Adelaide PaulPhiladelphia, Pennsylvania


Red Lodge Clay Center – Short-Term Resident (AIA) 2012

Adelaide Paul was born January 17, 1961 in Berwyn, Pennsylvania. She lived in Addis Ababa, Ethiopia, from 1963 to 1969. She spent the remainder of her formative years in South Orange, New Jersey. She graduated from Columbia High School, Maplewood, New Jersey, in 1979. She spent nine years between graduating high school and embarking on a college education teaching horseback riding, shoveling approximately four hundred thousand pounds of horse manure, starting young race horses, managing a stable, waiting tables and bar tending. Her travels include much of the United Kingdom and other bits of Europe, East Africa, Canada, Mexico and all but eight of the United States. Her passions include dogs and other species, the study of anatomy, animal welfare as both an ethical and philosophical concern, Animal behavior, music, movies, gardening, nature as a cultural construct, books on practically any subject, tattooing as an art form and social construct, fashion as a subversive activity and shopping until dropping at flea markets, junk stores and related venues. Adelaide resides in the Northern Liberties neighborhood of Philadelphia, Pennsylvania. She shares her home with two cats and six dogs.

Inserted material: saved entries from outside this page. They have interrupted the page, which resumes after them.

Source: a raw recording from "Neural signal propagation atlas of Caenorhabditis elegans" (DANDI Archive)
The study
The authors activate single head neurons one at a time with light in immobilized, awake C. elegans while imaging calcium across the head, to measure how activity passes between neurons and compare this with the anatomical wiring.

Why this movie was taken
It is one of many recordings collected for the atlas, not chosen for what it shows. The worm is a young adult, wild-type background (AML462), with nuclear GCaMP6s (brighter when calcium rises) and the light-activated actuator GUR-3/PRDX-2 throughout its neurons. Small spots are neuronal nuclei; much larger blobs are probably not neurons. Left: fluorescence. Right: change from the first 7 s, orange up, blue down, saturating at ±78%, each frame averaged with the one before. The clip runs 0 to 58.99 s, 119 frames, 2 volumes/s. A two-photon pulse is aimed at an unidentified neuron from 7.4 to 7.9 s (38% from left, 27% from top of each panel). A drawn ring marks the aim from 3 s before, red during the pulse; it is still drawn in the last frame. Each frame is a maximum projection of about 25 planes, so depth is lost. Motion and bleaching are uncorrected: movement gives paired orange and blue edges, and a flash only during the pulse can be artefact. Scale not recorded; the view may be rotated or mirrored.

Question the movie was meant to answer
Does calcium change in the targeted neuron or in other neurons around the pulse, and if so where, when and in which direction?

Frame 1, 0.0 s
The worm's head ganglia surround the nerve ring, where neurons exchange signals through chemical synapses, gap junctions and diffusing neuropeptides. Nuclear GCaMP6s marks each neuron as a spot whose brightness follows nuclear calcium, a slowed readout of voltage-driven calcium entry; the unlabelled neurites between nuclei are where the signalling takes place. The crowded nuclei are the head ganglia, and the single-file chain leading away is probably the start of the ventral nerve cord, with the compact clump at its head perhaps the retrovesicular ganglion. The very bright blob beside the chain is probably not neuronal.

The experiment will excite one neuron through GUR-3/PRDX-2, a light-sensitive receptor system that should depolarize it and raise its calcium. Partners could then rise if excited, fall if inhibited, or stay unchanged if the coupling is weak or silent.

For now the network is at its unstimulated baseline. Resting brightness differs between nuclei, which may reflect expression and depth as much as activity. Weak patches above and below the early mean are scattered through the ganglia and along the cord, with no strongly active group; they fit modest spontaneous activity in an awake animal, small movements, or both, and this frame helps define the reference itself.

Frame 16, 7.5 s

In its extremes, American Culture posits an alternately cloyingly sentimental and brutally callous relationship between humans and both domesticated and wild animals. Animals are anthropomorphized in film, fiction and popular culture. They (and their requisite accessories) are hot commodities; like all commodities, they are also disposable.
For the past few years, I have been teaching anatomy to first year veterinary students. On a pragmatic level, rendering a body accurately on the outside is vastly facilitated by understanding the organization of the parts on the inside. What strikes me the most, however, is not how different animals are from humans, but how very similar.
All organisms are dependent upon other species in one way or another; consumption in every sense of the word is integral to life as we know it. I seek to pose questions to the viewer regarding these consumer/consumed/consummated relationships by juxtaposing found and fabricated objects evoking multiple possibilities as to just who is consumed.